To meet the unique demands of high-deductible health plans, you may need to modernize your practice’s financial policies. In addition to spelling out that payment is due at the time of visit, the policy should also cover these key areas:

  • Payment of deductibles, copays, co-insurance and previous balances
  • Payment related to surgery or other large-dollar charges
  • Interest or fees charged for collection and/or use of a collection agency
  • Statement process, as well as delinquency determination
  • Billing of patient’s insurance
  • Assessment of late fees and/or interest

A sample policy requiring pre-payment might include the following provisions:

“If you require a procedure, the practice will contact your insurance company to confirm eligibility and an estimate of your covered benefits. Prior to the procedure, you are required to pay in full for your estimated out-of-pocket expense related to the procedure. Such amount may be paid by credit card. Any remaining balance is due within thirty (30) days of our receipt of payment from your insurance company. This balance may be charged to the credit card you have provided to us and you will be required to sign an authorization allowing us to charge your credit card for this purpose. Any credit balance will be refunded to the responsible party within (30) days of our receipt of payment from your insurance company.”

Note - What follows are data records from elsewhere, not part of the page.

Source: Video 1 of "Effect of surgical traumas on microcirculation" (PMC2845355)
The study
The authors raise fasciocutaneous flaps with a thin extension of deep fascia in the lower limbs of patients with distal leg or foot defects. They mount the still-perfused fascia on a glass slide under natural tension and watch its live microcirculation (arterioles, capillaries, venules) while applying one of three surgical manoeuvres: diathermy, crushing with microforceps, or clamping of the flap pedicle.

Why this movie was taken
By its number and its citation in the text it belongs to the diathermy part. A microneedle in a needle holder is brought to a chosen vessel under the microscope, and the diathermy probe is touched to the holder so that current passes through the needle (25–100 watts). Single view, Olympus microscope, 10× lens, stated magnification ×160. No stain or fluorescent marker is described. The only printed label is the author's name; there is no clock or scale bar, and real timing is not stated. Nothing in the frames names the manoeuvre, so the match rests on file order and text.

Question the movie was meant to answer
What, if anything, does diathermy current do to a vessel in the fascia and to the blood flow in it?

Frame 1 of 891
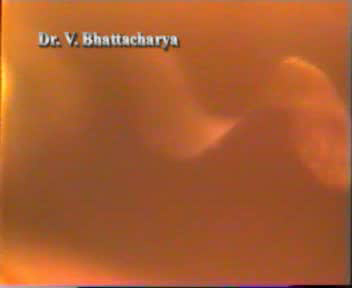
The living tissue here is human deep fascia, a thin collagen sheet still fed by its flap pedicle, so arterial pressure should keep driving blood through its vessels. Human leg deep fascia contains arterioles, capillaries and venules in both of its layers (PMC3010771). Arterioles wrapped in smooth muscle set resistance and can constrict, capillaries of bare endothelium and pericytes exchange oxygen and solutes, and thin-walled venules collect the blood. No stain is described, so haemoglobin in the red cells should supply the contrast: a perfused vessel would appear as a darker, streaming column.

Diathermy, the manoeuvre this movie is assigned to, tests that flow with heat. From other work, high-frequency current heats tissue resistively, denaturing plasma and red-cell proteins, shrinking wall collagen and injuring endothelium. A vessel might therefore narrow, fill with coagulum or rupture, and the open questions are which of these happens and how far stasis spreads along connected branches.

The state of the circulation cannot yet be read, because no vessel wall, branch or red-cell column is resolved. Two smooth pale hollows of similar shape alternate with a darker body along an S-shaped line. That regularity suits the surface of an instrument held between fascia and lens better than folded tissue, though one frame cannot settle it. There is no baseline for calibre or flow, and no injury is shown.

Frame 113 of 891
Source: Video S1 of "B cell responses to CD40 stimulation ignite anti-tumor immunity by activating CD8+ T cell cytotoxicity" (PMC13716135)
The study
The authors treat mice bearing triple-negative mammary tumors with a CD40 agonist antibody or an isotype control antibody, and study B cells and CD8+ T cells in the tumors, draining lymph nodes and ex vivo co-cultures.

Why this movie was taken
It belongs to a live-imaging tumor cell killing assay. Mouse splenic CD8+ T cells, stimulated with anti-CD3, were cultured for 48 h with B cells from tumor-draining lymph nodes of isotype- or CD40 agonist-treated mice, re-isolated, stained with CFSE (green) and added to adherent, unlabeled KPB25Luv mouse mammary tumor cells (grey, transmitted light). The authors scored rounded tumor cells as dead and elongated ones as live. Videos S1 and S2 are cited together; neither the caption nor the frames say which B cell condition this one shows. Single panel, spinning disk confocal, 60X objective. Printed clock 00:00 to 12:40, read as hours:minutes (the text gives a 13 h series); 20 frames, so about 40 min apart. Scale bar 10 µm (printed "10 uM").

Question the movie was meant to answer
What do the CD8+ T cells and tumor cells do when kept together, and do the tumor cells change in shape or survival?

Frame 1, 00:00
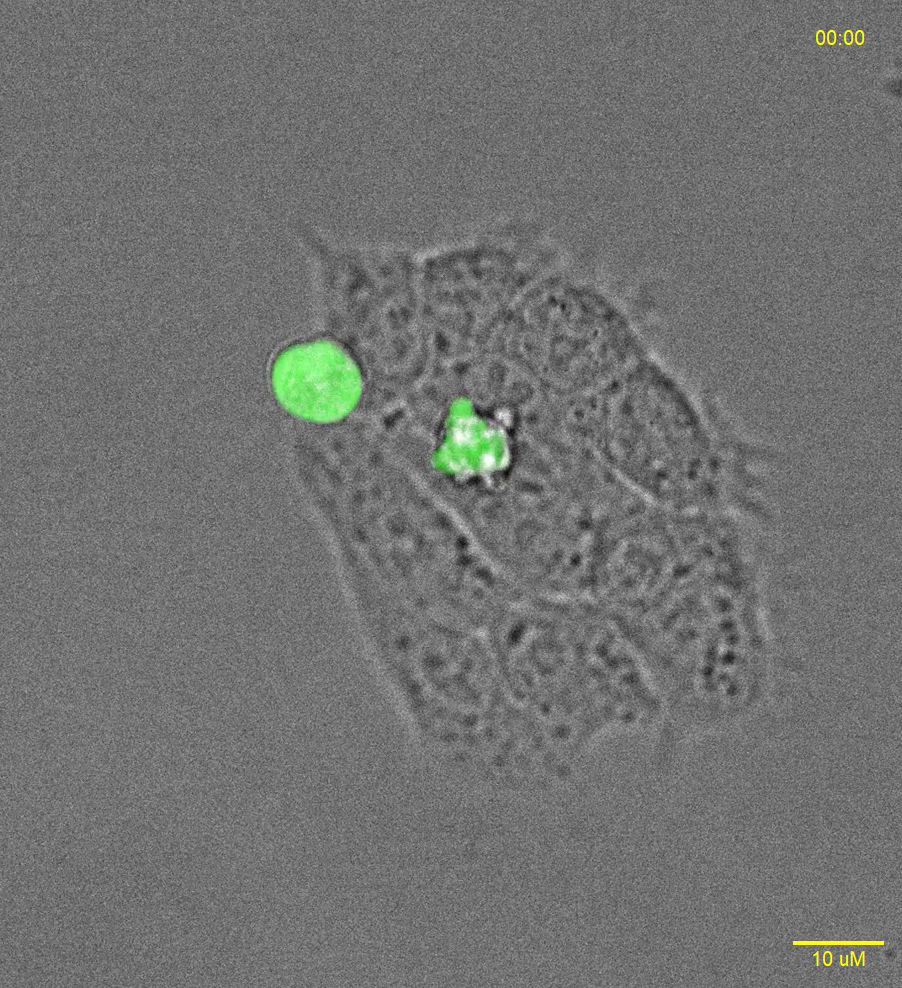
The system pairs cytotoxic lymphocytes with their potential targets: an island of perhaps eight to ten adherent KPB25Luv mammary tumor cells and two CFSE-labeled objects from the CD8+ T cell preparation. CFSE binds proteins throughout the cytoplasm and nucleus, so it marks T cell origin, not activation or killing. A CD8+ T cell normally kills by forming a synapse on its target and releasing perforin and granzymes, or through Fas ligand and cytokines such as IFN-γ. These splenic T cells were activated through CD3, so few are likely to be specific for tumor antigen, and how well they engage this target is open. The experiment asks whether prior culture with B cells alters that capacity, read out as tumor cells rounding up.

At the start the tumor cells are healthy by that criterion: flat, closely apposed along visible borders, and anchored at the island's edge by fine protrusions or retraction fibers. One T cell, round, evenly labeled and nearly 10 µm across, as expected of an activated blast, touches the island's margin without visibly flattening against it. The second, over the island's interior, is shrunken, lobed and refractile, so it is probably dying or already dead, though a still image cannot exclude a contorted, crawling cell.

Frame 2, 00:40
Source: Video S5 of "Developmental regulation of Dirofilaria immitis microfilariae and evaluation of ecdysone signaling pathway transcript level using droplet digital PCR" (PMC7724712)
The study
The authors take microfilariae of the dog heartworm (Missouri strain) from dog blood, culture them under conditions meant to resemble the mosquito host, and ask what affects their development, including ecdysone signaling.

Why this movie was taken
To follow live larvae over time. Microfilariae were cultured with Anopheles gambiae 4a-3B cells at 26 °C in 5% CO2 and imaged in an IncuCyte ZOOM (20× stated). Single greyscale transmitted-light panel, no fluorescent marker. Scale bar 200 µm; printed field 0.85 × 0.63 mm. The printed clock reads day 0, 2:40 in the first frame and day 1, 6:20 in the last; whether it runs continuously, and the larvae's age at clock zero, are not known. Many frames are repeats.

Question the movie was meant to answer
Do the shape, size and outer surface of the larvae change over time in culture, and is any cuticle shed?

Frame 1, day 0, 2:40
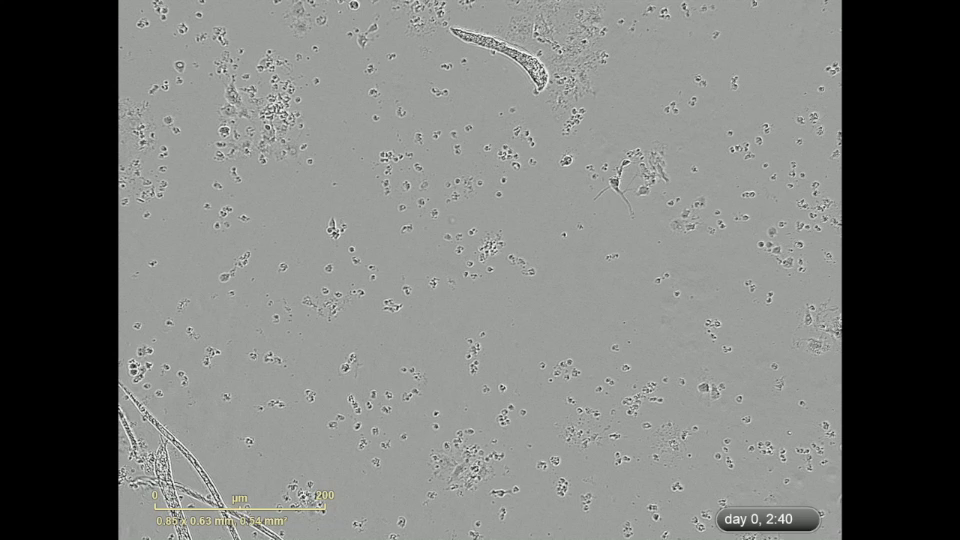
Dirofilaria immitis microfilariae are first-stage larvae that circulate in dog blood and stay developmentally arrested until a mosquito ingests them. In the vector they enter the Malpighian tubules, shorten and thicken into a "sausage" L1, then grow and moult twice to reach the infective L3. Ecdysone signalling is a candidate control of that programme. This culture substitutes insect temperature and 4a-3B cells, a hemocyte-like mosquito line [PMC9749150] that may supply nutrients or signals. It asks whether larvae remodel their bodies and shed cuticle outside a mosquito.

The larvae already differ in form. Several slender ones, roughly 8–10 µm wide with their bright margins, cross one another and run out of the field, keeping a microfilaria-like shape. Beside them lies a broader, granular body, only partly in view; a clear, pointed cap extends beyond its granular tip to the nearest slender worm, and could be a lifted surface layer or a cell process. A separate larva, about 137 µm long and 20 µm wide in its broad half, with one tapered end, resembles a sausage-stage L1. In mosquitoes such remodelling takes about 3–6 days and gives larvae 122–215 µm long [PMC5319011], so these larvae probably spent time in culture before clock zero, though damage or contraction could also shorten a worm.

The mosquito cells are sparse, mostly rounded and clumped, with some granular patches that may be spread cells or debris. No cuticle is clearly being cast, and one still cannot show which larvae are alive.

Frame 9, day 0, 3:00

The patient should then sign and receive a copy of the financial policy, with another copy of the signed document retained in your system. Finally, consider posting your financial policy on your practice website.

Of course, the absolute best time to collect any funds from patients is at the time of their visit. When you call to remind them of their appointment, this is your prime opportunity to discuss with the patient any copays or deductibles they will be responsible for, as well as any balances due.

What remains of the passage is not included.